Puru Raaj Kumar (born 30 March 1970) is an Indian actor who works in Hindi films. He is the son of actor Raaj Kumar and is married to Croatian model Koraljika Grdak.

==Early life and education==
Puru Raaj Kumar was born in Bombay, Maharashtra, India to a Kashmiri Pandit father, Raaj Kumar and Gayatri (original name Jennifer), an Anglo-Indian. Raaj Kumar was an actor, and Jennifer an air hostess. Puru was a student of Gettysburg College where he majored in economics, psychology and theatre.

==Career==
Kumar's first film Bal Bramhachari was released in 1996, where his co-star was Karisma Kapoor. In 2000, he did Hamara Dil Aapke Paas Hai where he played a negative role, and Mission Kashmir. In the following years his releases included Khatron Ke Khiladi (2001), Dushmani (2002), LOC Kargil (2003).

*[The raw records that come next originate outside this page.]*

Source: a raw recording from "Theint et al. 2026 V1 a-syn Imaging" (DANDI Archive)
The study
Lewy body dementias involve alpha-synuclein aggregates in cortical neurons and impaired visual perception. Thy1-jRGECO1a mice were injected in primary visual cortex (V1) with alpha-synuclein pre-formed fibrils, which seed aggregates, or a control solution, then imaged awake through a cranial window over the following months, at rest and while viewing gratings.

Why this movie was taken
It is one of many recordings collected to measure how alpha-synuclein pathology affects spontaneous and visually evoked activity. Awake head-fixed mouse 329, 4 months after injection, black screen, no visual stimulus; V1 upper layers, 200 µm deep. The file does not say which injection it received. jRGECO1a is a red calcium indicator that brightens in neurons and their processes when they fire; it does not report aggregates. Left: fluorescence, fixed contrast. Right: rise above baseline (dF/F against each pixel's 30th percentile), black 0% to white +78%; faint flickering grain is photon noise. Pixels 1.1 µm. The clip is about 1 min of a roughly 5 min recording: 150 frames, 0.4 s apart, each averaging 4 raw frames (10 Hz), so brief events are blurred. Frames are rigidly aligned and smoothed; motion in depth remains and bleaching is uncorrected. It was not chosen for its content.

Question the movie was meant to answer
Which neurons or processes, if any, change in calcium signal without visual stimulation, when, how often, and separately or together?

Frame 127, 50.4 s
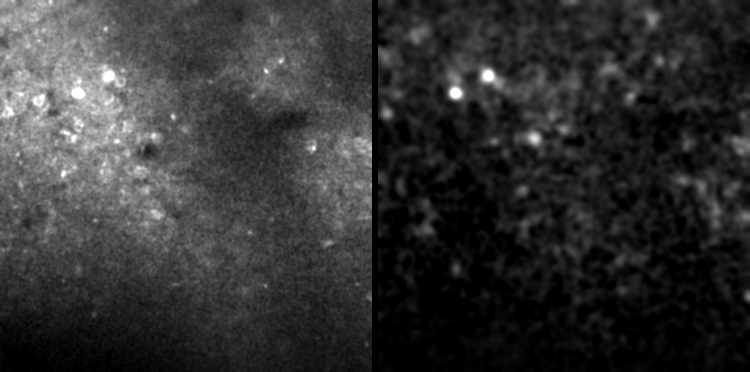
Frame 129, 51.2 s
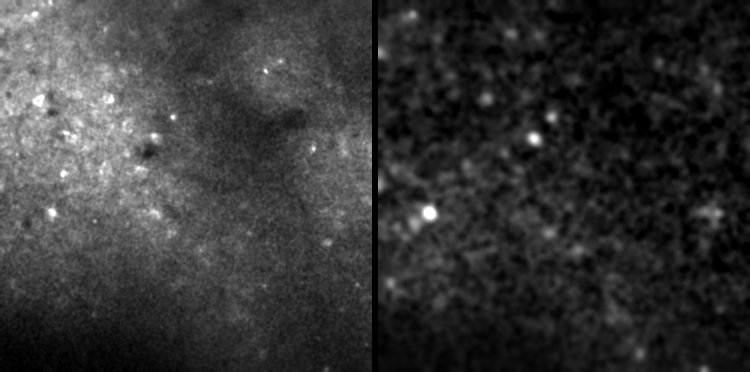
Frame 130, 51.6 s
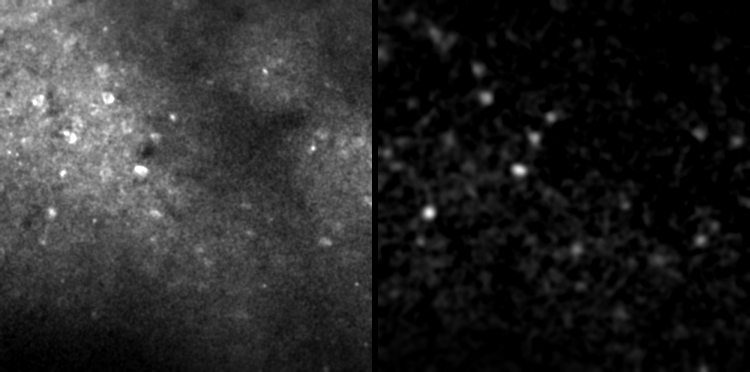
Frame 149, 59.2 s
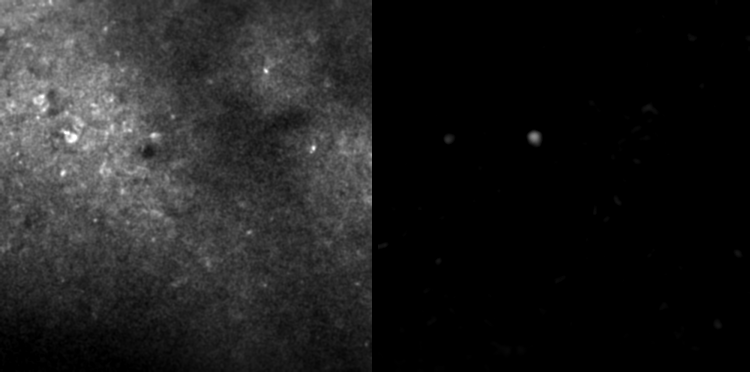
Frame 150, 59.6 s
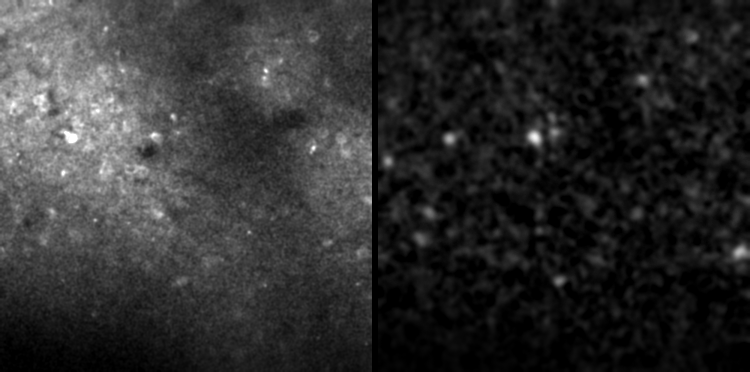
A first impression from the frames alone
One neuron stays active for nearly seven seconds, with two distant cells active over much of the same time. Most bursts here clear within about a second. This soma stays high from 52.8 s to the end, with a partial dip at 56.0-56.4 s, while neuropil is often low. The indicator decays in 110-180 ms in such mice, so renewed spiking is needed unless this cell handles calcium abnormally. The dip and recovery, and the similar dip in the companions, favour renewed spiking from a shared selective input that barely shows in the mesh. Possible drives are an arousal or locomotion episode, a persistent-activity subnetwork, or hyperexcitability. The injection is unknown, so pathology cannot be assigned.

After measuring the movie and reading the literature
Three cortical cells stay active together for seconds
In the visual cortex of an awake mouse facing a black screen, one nerve cell stayed bright with calcium for at least seven seconds while two cells 160 and 260 micrometres away switched on with it, once only, most likely a rare but ordinary shared bout of firing.

What speaks against a strong reading comes first. This is one episode in one minute. The three cells are uncorrelated in the rest of the clip (r 0.04-0.16), and their other events were not shared. A slow focus change runs through the period and reverses at 59.2 s, where all three cells dip. Running, pupil, injection and the 10 Hz data are not available.

What is seen: one cell beside a dark, vessel-like profile flashes at 50.4-51.6 s, falls nearly to baseline, then turns on at 52.4-52.8 s and stays above threshold to the end of the clip, at least 7.6 s. Two cells 162 and 258 µm away rise within about one frame. Of 602 automatically detected runs, 529 last one or two frames and 2 exceed 4 s, both in this episode. The observation is confirmed. The co-activity survives a search-corrected shift test (p=0.016, the floor), though it rests on a single joint event.

Focus alone is unlikely. At frames 131-132 the puncta were already close to their late pattern while the second and third cells were dark, and the focus score ramps whereas the cells step. The brightening has the shape of the cell's earlier transients. Focus may still have enlarged the signals and made the last dip. The 56.0 s dip is not explained by it.

Renewed firing is the best inference, about 70%. The signal fell from 0.47 to 0.06 in one 0.4 s frame just before the episode, and the indicator's half-decay is 110-180 ms. Some later falls are slower (tau 0.8-1.6 s), as expected if firing tapers, but that is not shown. Shared input is weaker: the pooled dip match is p=0.012, 0.037 after removing field brightness, and no pair reaches significance. A stable persistent-activity subnetwork is not supported. Arousal or movement is plausible, since 28% of such cells respond to running in darkness, and untested. Pathology cannot be assigned.

Long events of 5.2 s or more occur in 2 of the 5 other movies, both with gratings, and in 0 of 489 ROIs of the three other spontaneous clips. Distant co-active triples exceed chance in all 6 movies, so co-activity itself is ordinary, as in published V1 ensembles. What is left as new is one example of unusual length. The source paper could not be opened; only its record was read. The decisive check is the remaining four minutes at 10 Hz: do these cells enter a long joint state again, and does it follow movement?

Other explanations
1. Arousal, whisking or running as the trigger (compatible with the best explanation): about 40%. For: abrupt joint onset, small focus change and slightly larger frame jitter (0.26 vs 0.11-0.22 px), 28% of L2/3 excitatory V1 cells run-responsive in darkness (PMC5030095). Against: no field-wide brightening (0.85-1.02 of median); behaviour is not in the file.
2. Focus change as the main cause: about 10%; as a contributor to size or to the last dip: likely. For: held-out focus score high in frames 133-144 and low at 148-149; block correlation lowest (0.962 vs 0.976-0.981). Against: at frames 131-132 the score was already 0.66 and 0.78 while A was 0.06 and 0.36 and B and C <=0.04; a ramp does not give a step; A's brightening has its earlier transients' shape (patch r 0.89); the score does not track A, B or C before frame 126 (r -0.21 to -0.03).
3. Intrinsic plateau or persistent firing in A alone: about 8%; leaves B and C unexplained. Known in rat prefrontal slices under muscarine (PMC11630621).
4. Slow calcium handling in A: about 4%. Against: its fast falls. For: some slower falls.
5. Synuclein-driven hyperexcitability: about 5%, not testable; injection unknown, source title says hypoactivity.
6. Neuropil bleed-through or chance overlap: about 3%; rings flat, search-corrected p=0.016.

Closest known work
Nearest: PMC8376248 (opened, passages): ensembles of co-active L2/3 pyramidal cells in spontaneous activity of awake mouse visual cortex. Same: sparse scattered co-activity without a changing stimulus. Differs: GCaMP6, many frames per ensemble; no seven-second single-cell events in the passages read. Left as new: only one example of unusual length with a fast red indicator.
PMC5030095 (opened): 28% of L2/3 excitatory V1 cells run-responsive in darkness. Differs: running measured.
PMC8643497 (opened): fibril-seeded mice, S1 L2/3: more spontaneous activity, unchanged transient kinetics, higher correlation during whisking. Differs: striatal seeding, S1, 9 months.
PMC6181368 (opened): Thy1-jRGECO1a half-decay 110-180 ms; kinetics only.
PMC7459331 (opened): about 5% of auditory L2/3 cells fire prolonged bursts, to trained sounds.
PMC11630621 (opened): seconds-long persistent firing in rat prefrontal slices; in vitro.

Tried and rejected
- Projection or averaging as the source: the right panel is a per-pixel dF/F, but the events are in the left fluorescence panel too, so baseline division or right-panel display scaling did not make them. Averaging 4 raw frames can merge separate bursts into a smooth elevation and cannot invent 7 s; with 0.4 s bins a train of short bursts and continuous firing look alike. The excerpt cuts the end, so duration is a lower bound. The episode was chosen because it stood out.
- A focus projection built from the last block was circular; the leave-one-block-out deviation (0.104 vs 0.105 in the preceding block) made focus look unchanged, but the held-out score shows a real gradual change. My first report understated this.
- Vessel dilation: small vessel about 10% larger at most, mostly within earlier scatter.
- Field-wide onset: 12 ROIs step up at frame 133, against 33-37 at frames 82-83.
- My first report gave global brightness as 0.92-0.98; it is 0.85-1.02.
- Matching cells to the 3-month movie was not tested; identity is not claimed.

After several flops at the box office, Kumar was not able to establish a strong footing in Bollywood. He acted in Jaago in 2004. After more than two years, his film Umrao Jaan (2006) was released. His latest film was Action Jackson (2014) where he played the role of ACP Shirke.

==Filmography==

| Year | Film | Role | Notes |
|---|---|---|---|
| 1996 | Bal Bramhachari | Mahavir / Pawan | Debut film |
| 2000 | Hamara Dil Aapke Paas Hai | Babloo |  |
| 2000 | Mission Kashmir | Malik Ul Khan |  |
| 2001 | Khatron Ke Khiladi | Ranjha Hindustani |  |
| 2001 | Uljhan | Varun |  |
| 2001 | Arjun Devaa | Devaa |  |
| 2002 | Bharat Bhagya Vidhata | National Security Guard Major Abdul Hamid |  |
| 2002 | Vadh | Aryan |  |
| 2002 | Inth Ka Jawab Patthar | Devendra |  |
| 2002 | Dushmani |  |  |
| 2003 | LOC Kargil | Bhim Bahadur Dewan |  |
| 2004 | Jaago | Elias Ansari |  |
| 2006 | Umrao Jaan | Gauhar Mirza |  |
| 2007 | Dosh | Vishant V. Chopra / Vishant V. Mehta |  |
| 2010 | Veer | Kunwar Gajendra Singh |  |
| 2014 | Action Jackson | ACP Shirke |  |

==Personal life==
Kumar married Croatian model, Koraljika Grdak on 14 October 2011 in Zagreb.

==Legal Troubles==
On 17 December 1993, Kumar ran his car over eight people who were sleeping on a pavement in Bandra, Mumbai. Three people died in this accident. It is also said that he was drunk at that time and was arrested for this incident. Later, he was released. It is said that the matter was settled out of court and he had to pay fine for this mishap.